D’après le service de l’observation et des statistiques du ministère de l’Écologie, « des pesticides sont présents dans la quasi-totalité des cours d’eau français ».

En 2013, 92 % des points de surveillance font état de la présence d’une au moins de ces substances, les rares bassins exempts de pesticides se concentrant dans les zones montagneuses ou dans les zones dont l’agriculture est peu intensive.

La contamination est le fait d’une grande diversité de substances, avec, dans plus de la moitié des cas, au moins 10 pesticides différents retrouvés.

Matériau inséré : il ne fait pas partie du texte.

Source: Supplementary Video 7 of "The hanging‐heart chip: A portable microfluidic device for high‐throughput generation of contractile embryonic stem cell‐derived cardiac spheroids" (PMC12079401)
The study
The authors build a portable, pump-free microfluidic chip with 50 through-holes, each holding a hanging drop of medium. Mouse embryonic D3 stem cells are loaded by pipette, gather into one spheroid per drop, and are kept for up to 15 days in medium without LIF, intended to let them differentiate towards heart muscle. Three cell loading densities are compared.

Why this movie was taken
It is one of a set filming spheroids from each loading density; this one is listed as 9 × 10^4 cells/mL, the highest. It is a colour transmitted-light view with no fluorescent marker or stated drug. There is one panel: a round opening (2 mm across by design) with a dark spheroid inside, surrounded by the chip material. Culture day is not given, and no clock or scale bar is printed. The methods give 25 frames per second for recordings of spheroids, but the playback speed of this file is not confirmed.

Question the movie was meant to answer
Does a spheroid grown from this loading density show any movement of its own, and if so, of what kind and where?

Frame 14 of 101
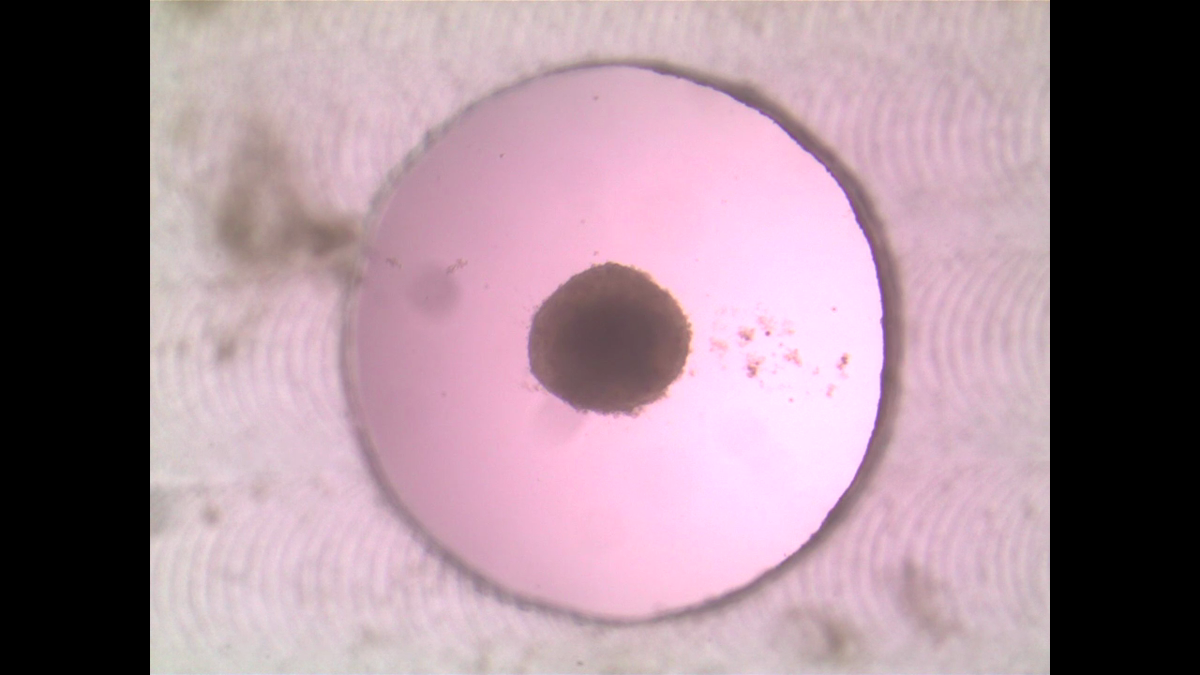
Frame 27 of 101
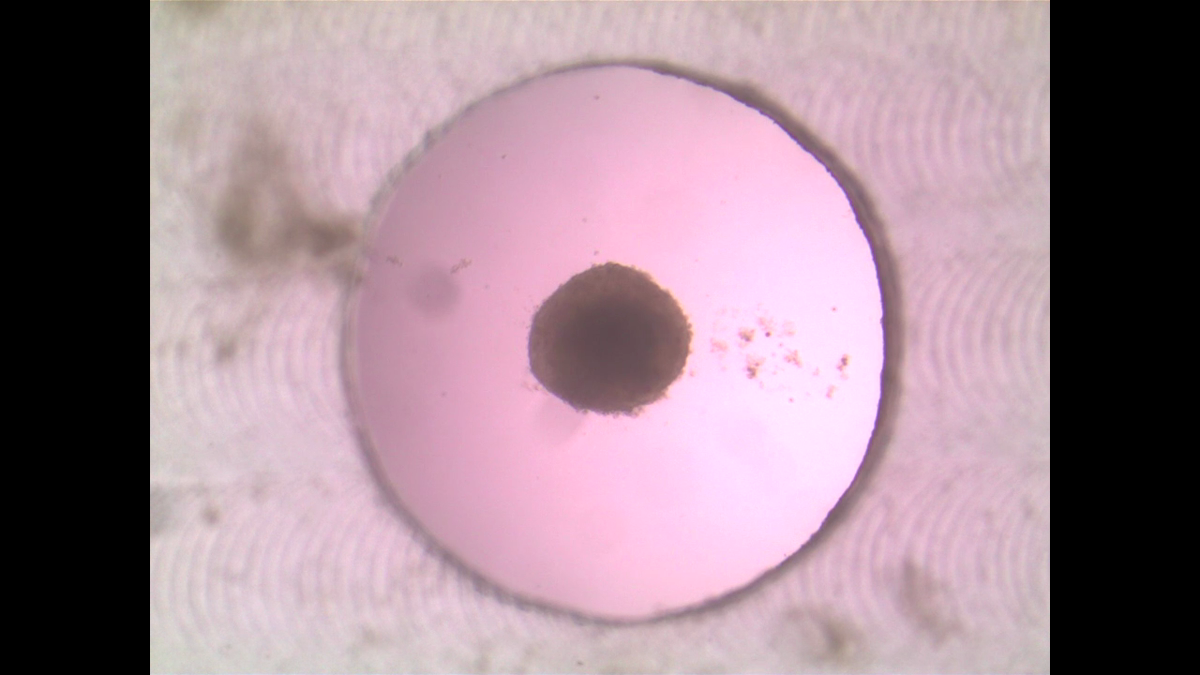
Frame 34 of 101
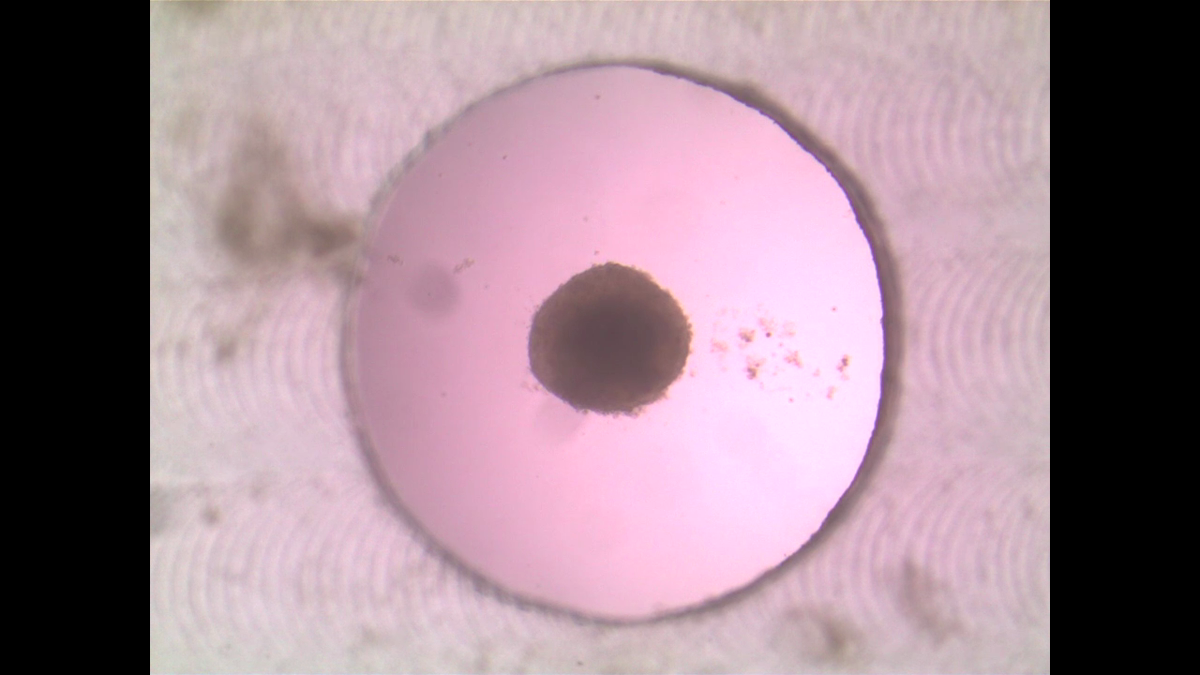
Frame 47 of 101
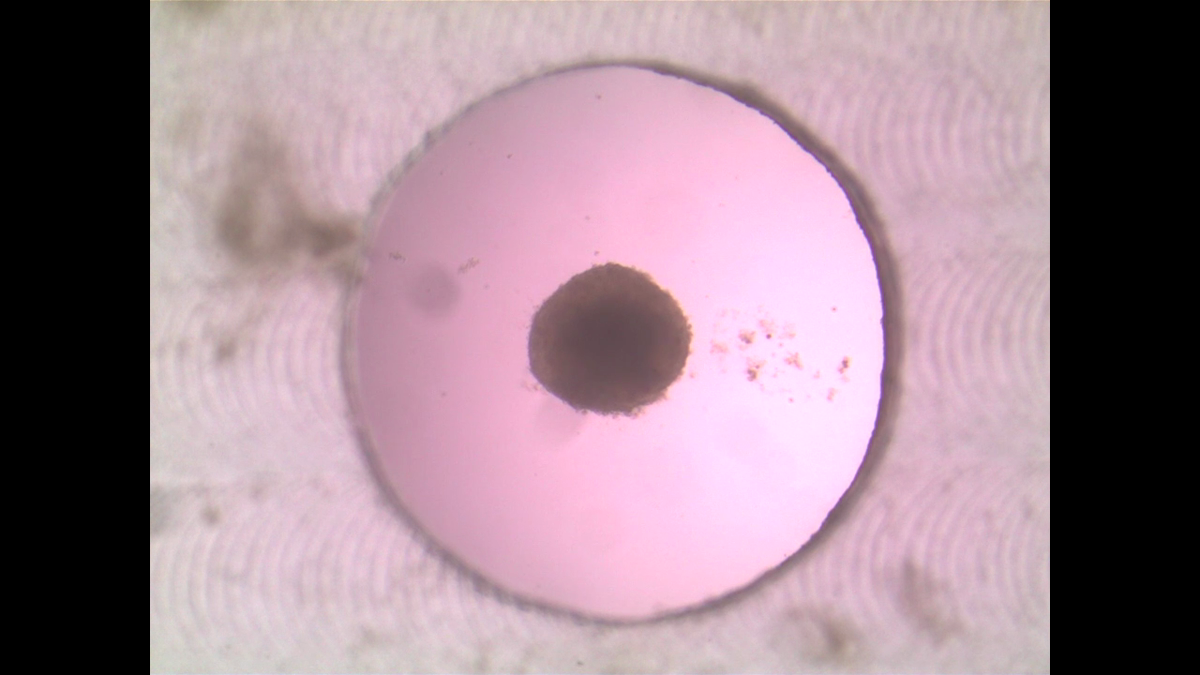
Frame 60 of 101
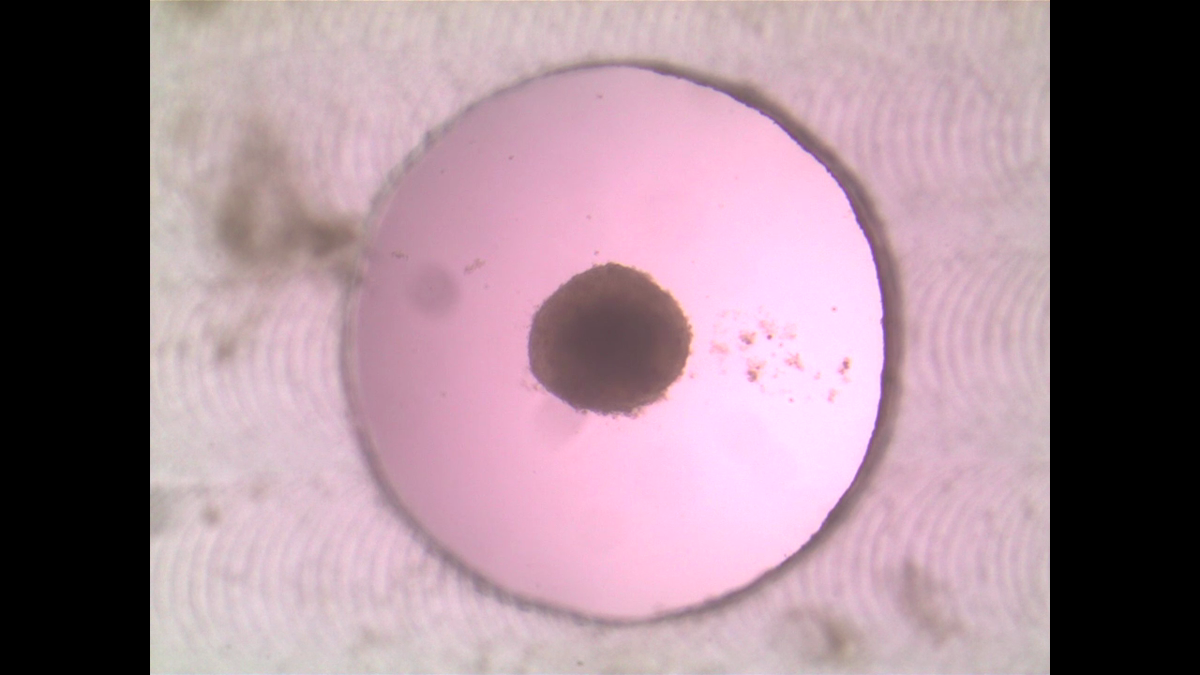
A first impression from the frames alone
The clumps rock in the direction opposite to that expected from suction by a contracting rim. Seen (measured in the notes): when this rim draws in by about 1 µm, the loose clumps move 2-3 µm away from the spheroid, while the chip wall stays still. Established: fluid beside a retracting surface tends to follow it, and a cell or matrix tether would pull the clumps toward the spheroid. Both predict the opposite sign, and the clumps move further than their supposed driver. Inference: the tissue may shorten sideways and thicken along the optical axis, pushing medium outward under the spheroid or dimpling the nearby free surface. Alternatively, drop oscillation may drive both motions. The sign of the coupling is the best clue to whether muscle is the motor.

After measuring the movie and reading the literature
Debris beside a beating spheroid rocks with it
In one movie, loose debris beside a spheroid grown for heart muscle rocks outward as the nearest edge shifts inward and sideways, yet in step with the lower edge, so the apparent wrong-way coupling may only reflect which part of an unevenly moving surface is compared.

What was not tested comes first. There is no side view, calcium signal or blocker, so what moves the debris is inferred, and the main claim concerns one spheroid in one movie.

The sign the first reader saw is real. In 44 of 48 large debris moves the radius of the facing rim changes the opposite way, while the wall is at chance, 25 of 48. Debris rocks by about 2 µm and the facing rim by 0.5-0.9 µm, half a cycle apart.

What does not follow is that a contracting surface must be repelling the debris. The facing rim slides along its own edge more than it draws in. The bottom and lower-left rim move in the same direction as the debris in 46 of 48 moves each. The prediction that a tether pulls inward assumed attachment at the nearest edge. A link to the lower surface predicts the sign seen.

Such a link is my best explanation, but only at about even odds. For it, the debris rocks almost as a sheet out to near the wall, and well-tracked free particles elsewhere do not rock. Against it, no strand is visible, debris moves 2.5-4 times as far as the visible lower rim, the pieces nearest the spheroid rock less than those farther away, and the slow drift of the debris is strained rather than rigid. Displaced medium remains a serious rival.

Sideways shaking is unlikely: one disturbance at frames 36-38 moved spheroid and debris the same way. That is a single event and does not exclude vertical oscillation.

The sign does not generalise. In s003, where beats are sharp and the silhouette shrinks, debris moves toward the spheroid with the adjacent lower-left rim. In s008, nearby debris moves weakly opposite to the active rim and fades with distance, as return flow would. In s011, a beating patch is present and debris does not follow, but it lies far away, so this is a weak negative. The opposite sign thus repeats in 1 of 3.

The rhythm is near the sampling limit, and which half is contraction is only suggested.

The paper's five figures and the text read give beating ratio, rate and patchy muscle markers, not debris motion. Supplement images could not be opened. The nearest paper opened, PMC7033479, pools spheroid motion in all directions. What is left as new is small: a measured sign and amplitude for debris beside one beating spheroid.

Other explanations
1. Medium displaced by out-of-plane thickening or return flow, about 38%. FOR: s008 debris near the active rim moves opposite to it (r about -0.75) and fades with distance; it needs no unseen strand. AGAINST in the main movie: no fading toward the wall and no rocking of free particles elsewhere, though their height is unknown. The deciding test, a side view with tracers, cannot be run here.
2. Whole-drop oscillation or stage shake, about 4%. AGAINST: the single disturbance (1 event, frames 36-38) moved spheroid (about -1 px) and debris (-1.2 px in x) the same way with the wall nearly still; free particles do not rock. A vertical mode is not excluded by one sideways event.
3. Registration, compression or focus artefact, about 3%. AGAINST: wall at chance (25 of 48), opposite signs around one rim, still static dots.
4. Debris contracting by itself, about 5%. AGAINST: near-rigid motion in phase with the rim. Not excluded without calcium imaging.

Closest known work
PMC7033479 (opened, passages read): the nearest. Cardiac spheroids from hanging drops or non-adhesive wells, spontaneous contraction near 1-2 Hz, video motion analysis of the entire spheroid with all directions pooled. Same: beating spheroid measured by video. Different: human iPSC cells; no debris or direction of coupling in the passages read.
PMC5618030 (opened, passages read): moving-pixel tracking of beating organoids, cropped to the spheroid; no surrounding particles in those passages.
PMC6272923 (opened by keyword only, no match for beating, debris, particle, contract or motion): same culture geometry.
PMC12079401 (source, opened): same movies; ratio and rate only.
Left as new: only the measured sign and size of debris motion relative to different parts of the rim. Seven searches returned no match; that is limited to titles and abstracts.

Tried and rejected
Sideways drop oscillation as common driver: not supported, on one disturbance event and non-rocking free particles. 
Rigid rotation of debris about the spheroid: fitted centre off the spheroid, residuals 0.4-0.5 px. 
Waveform skew to name the contracted phase: inconclusive in frames 3-33. 
Visible strand: none. 
Static dots as refraction control: unusable. 
My first s011 comparison was unsound: its main signal came from one window that neighbours did not support. Repeated with 152 windows, a beating patch is found near (700,370) and debris near (420,470) does not follow it (r 0.3 or less), but it is about 300 px away. 
Several faint particles in a check (contrast below about 8) were poorly tracked and are not used as evidence; two of them, at (721,205) and (693,261), had r near -0.4 and remain unexplained.

À l’exception de l’AMPA, les teneurs des 15 pesticides les plus fréquemment détectés dans les cours d’eau de France métropolitaine sont en moyenne inférieures à 0,1 μg/l, seuil de potabilité par pesticide, mais des pics importants sont relevés localement, en lien avec les zones de grandes cultures.

Les pesticides incriminés sont souvent les mêmes d’année en année, principalement des herbicides en France métropolitaine et plutôt des insecticides dans les départements d’outre-mer. Certains, utilisés de longue date mais interdits depuis, persistent dans les milieux aquatiques des années après leur retrait.

2013 se démarque des bilans précédents par la présence plus marquée dans les cours d’eau de France métropolitaine d’imidaclopride, insecticide néonicotinoïde.